* WORK REQUEST
The number of lines below that contain the word "confocal" is all that the answer should hold.

* RECORD EXTRACTS
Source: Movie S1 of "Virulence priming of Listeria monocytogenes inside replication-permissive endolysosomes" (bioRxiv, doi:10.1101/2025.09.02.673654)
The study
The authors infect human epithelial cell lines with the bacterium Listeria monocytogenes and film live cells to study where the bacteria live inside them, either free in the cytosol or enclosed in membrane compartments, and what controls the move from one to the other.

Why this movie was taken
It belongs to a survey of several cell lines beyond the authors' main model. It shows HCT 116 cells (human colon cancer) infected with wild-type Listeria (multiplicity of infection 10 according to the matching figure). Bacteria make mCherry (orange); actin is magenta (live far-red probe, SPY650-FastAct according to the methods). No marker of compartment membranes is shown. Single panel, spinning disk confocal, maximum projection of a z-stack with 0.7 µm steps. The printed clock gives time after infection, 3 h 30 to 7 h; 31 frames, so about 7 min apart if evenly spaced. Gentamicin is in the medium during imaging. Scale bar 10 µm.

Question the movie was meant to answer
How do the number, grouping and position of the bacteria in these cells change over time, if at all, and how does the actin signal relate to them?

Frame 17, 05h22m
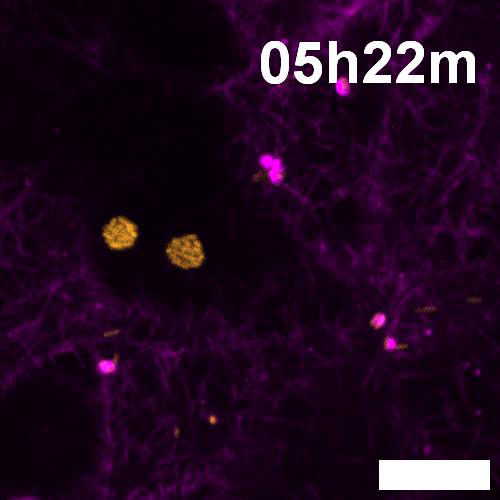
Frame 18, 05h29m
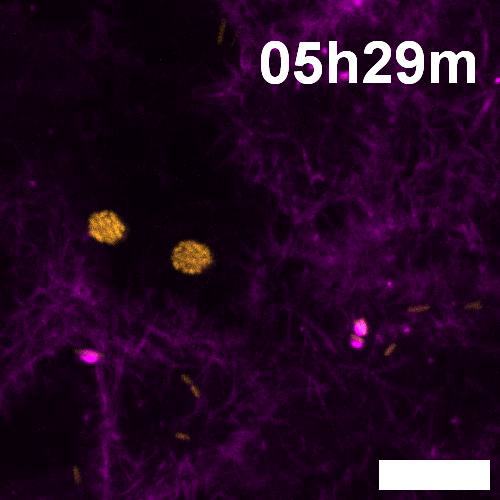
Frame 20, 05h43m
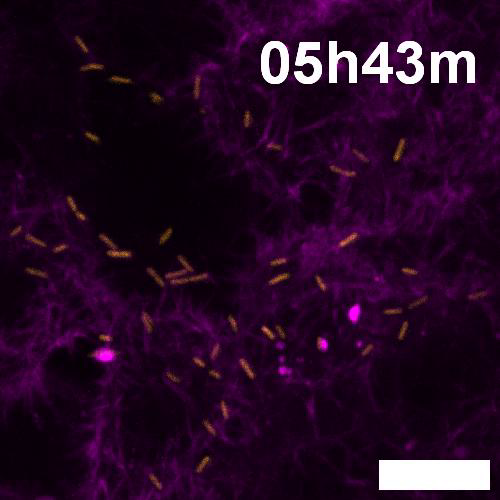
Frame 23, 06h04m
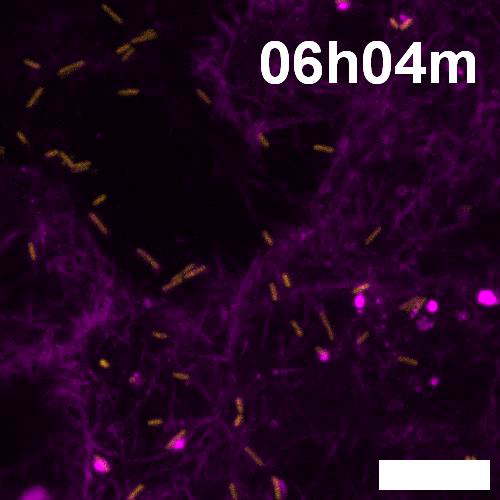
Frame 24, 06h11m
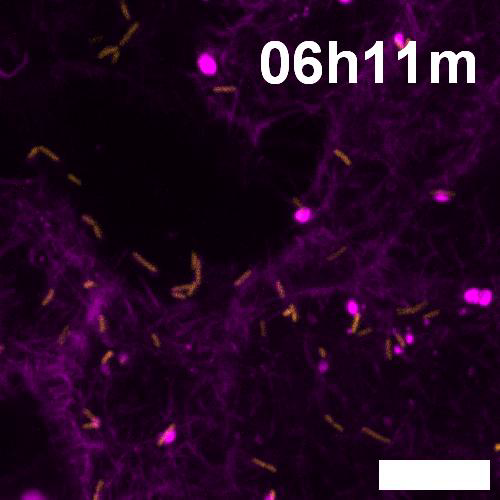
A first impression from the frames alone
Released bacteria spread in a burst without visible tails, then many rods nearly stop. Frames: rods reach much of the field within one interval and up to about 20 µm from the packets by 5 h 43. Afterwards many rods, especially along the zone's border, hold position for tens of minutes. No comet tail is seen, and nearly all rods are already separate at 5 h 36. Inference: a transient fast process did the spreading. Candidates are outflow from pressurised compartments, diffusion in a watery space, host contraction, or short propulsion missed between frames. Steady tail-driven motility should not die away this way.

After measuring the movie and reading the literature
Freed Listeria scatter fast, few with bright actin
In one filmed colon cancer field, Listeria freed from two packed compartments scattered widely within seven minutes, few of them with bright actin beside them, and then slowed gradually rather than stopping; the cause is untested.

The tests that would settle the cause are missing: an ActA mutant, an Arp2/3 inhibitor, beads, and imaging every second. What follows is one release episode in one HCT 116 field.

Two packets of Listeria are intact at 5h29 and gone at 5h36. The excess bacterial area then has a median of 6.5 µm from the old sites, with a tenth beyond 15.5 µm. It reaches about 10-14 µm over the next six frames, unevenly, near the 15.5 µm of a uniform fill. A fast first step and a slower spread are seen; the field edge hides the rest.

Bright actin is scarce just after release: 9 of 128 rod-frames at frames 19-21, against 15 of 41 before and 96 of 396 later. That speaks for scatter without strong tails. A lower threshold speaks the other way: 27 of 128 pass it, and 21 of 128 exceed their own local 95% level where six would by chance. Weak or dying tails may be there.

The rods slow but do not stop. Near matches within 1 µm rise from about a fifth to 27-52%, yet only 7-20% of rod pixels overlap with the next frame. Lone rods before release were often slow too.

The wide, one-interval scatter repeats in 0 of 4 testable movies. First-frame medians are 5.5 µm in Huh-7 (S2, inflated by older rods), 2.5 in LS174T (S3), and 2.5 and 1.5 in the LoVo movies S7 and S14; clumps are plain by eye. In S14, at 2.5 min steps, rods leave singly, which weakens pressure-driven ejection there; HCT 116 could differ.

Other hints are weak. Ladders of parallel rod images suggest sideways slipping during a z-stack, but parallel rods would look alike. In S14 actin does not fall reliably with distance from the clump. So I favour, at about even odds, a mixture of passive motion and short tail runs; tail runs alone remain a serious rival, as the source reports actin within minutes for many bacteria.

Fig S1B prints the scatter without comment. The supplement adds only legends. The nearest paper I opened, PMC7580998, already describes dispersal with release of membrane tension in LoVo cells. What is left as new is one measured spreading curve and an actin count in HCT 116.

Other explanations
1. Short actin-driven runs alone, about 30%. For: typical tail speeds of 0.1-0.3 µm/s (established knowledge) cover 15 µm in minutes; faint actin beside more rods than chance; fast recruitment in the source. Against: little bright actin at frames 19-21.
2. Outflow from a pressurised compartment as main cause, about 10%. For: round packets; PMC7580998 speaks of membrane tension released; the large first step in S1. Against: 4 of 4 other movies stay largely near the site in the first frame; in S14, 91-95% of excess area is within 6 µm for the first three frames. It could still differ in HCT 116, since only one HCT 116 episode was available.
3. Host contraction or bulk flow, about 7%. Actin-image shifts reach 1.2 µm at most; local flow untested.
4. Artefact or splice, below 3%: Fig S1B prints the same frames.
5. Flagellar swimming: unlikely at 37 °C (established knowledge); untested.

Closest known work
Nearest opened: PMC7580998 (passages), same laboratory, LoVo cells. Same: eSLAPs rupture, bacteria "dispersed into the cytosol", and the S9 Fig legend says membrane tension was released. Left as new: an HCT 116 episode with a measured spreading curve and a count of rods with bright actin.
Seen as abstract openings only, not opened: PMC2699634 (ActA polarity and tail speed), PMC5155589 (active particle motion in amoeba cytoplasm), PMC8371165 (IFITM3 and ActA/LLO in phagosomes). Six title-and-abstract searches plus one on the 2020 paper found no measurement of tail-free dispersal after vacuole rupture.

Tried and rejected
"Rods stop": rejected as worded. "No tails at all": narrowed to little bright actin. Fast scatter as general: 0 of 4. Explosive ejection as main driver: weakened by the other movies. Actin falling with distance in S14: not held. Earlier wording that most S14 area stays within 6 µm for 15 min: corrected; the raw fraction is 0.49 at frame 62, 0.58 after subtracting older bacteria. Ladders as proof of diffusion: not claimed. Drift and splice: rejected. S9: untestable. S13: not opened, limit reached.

---

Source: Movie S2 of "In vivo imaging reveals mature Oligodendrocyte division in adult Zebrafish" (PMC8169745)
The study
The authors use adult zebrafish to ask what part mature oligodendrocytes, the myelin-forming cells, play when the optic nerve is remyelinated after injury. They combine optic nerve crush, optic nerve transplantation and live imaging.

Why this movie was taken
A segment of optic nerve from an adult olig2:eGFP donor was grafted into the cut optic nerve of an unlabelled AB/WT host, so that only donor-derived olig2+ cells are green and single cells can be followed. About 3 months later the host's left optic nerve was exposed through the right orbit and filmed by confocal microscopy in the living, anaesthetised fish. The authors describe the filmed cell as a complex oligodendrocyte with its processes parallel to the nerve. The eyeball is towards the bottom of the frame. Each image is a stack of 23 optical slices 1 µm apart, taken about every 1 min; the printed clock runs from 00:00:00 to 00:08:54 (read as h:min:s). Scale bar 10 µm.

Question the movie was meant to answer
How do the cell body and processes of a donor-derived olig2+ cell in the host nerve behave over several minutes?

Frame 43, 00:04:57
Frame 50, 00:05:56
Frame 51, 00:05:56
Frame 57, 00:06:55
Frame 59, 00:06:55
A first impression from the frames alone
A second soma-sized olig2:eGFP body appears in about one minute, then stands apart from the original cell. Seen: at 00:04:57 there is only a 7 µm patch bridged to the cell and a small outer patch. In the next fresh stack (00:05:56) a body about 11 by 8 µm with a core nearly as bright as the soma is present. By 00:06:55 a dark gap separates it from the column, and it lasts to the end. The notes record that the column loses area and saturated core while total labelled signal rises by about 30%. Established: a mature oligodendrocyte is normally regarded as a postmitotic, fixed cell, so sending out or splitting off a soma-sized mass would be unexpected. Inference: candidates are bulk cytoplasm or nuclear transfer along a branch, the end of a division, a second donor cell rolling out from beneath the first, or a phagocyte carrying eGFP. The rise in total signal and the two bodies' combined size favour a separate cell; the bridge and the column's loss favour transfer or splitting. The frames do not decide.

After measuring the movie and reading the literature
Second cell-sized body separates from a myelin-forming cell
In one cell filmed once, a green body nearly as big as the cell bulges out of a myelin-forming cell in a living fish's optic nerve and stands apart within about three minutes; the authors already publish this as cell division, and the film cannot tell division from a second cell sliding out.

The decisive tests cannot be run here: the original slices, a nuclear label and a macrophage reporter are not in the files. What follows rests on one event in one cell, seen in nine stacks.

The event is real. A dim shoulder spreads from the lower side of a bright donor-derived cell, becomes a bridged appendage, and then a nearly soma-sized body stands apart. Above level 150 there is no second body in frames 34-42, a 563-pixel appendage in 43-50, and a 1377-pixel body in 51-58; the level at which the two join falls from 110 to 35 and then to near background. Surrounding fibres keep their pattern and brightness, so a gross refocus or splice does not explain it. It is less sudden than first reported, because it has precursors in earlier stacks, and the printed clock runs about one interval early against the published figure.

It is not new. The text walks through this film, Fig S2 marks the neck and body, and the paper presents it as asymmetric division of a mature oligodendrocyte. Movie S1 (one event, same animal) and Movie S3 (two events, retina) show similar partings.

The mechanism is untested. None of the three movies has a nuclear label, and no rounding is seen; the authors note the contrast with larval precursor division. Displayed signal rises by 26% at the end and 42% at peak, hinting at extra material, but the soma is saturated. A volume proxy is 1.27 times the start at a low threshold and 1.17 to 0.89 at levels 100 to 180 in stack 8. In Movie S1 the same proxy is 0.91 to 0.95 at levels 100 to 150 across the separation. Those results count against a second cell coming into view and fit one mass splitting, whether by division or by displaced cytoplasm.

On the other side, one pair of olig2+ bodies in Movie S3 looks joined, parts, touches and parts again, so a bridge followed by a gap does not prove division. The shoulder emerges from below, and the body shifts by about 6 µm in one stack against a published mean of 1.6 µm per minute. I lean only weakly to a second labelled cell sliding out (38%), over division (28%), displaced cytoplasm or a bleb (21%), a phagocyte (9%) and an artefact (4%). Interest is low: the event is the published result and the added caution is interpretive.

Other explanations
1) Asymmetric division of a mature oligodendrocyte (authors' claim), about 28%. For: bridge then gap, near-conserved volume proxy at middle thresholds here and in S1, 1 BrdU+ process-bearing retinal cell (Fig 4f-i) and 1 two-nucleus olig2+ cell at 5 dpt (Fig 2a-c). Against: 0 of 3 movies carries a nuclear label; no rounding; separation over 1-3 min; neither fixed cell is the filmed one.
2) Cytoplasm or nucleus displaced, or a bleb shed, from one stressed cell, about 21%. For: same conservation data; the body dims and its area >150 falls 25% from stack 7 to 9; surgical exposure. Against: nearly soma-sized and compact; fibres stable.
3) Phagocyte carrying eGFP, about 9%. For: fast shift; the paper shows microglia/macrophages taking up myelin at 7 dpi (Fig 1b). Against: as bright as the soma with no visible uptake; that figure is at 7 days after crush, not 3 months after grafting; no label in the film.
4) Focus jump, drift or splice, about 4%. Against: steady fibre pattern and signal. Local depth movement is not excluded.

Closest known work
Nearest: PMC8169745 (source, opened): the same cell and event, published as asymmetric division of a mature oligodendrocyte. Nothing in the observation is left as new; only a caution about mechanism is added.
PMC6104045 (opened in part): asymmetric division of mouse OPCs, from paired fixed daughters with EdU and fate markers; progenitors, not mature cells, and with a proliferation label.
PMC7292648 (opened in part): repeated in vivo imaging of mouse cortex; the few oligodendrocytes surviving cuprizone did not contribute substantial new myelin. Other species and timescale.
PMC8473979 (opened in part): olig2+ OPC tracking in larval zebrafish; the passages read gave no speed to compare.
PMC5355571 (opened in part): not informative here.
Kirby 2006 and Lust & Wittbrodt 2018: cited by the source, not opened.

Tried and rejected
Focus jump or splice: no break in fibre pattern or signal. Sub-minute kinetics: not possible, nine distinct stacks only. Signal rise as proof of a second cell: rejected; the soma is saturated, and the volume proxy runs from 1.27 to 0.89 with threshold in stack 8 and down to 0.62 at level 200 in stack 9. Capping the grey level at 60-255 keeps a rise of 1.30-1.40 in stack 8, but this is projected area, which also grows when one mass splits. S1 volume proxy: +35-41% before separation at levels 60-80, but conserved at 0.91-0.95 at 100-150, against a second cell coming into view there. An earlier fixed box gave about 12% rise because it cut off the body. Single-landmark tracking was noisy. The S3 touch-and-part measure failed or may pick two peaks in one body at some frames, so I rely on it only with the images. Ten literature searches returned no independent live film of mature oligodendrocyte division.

* TASK SOLUTION
2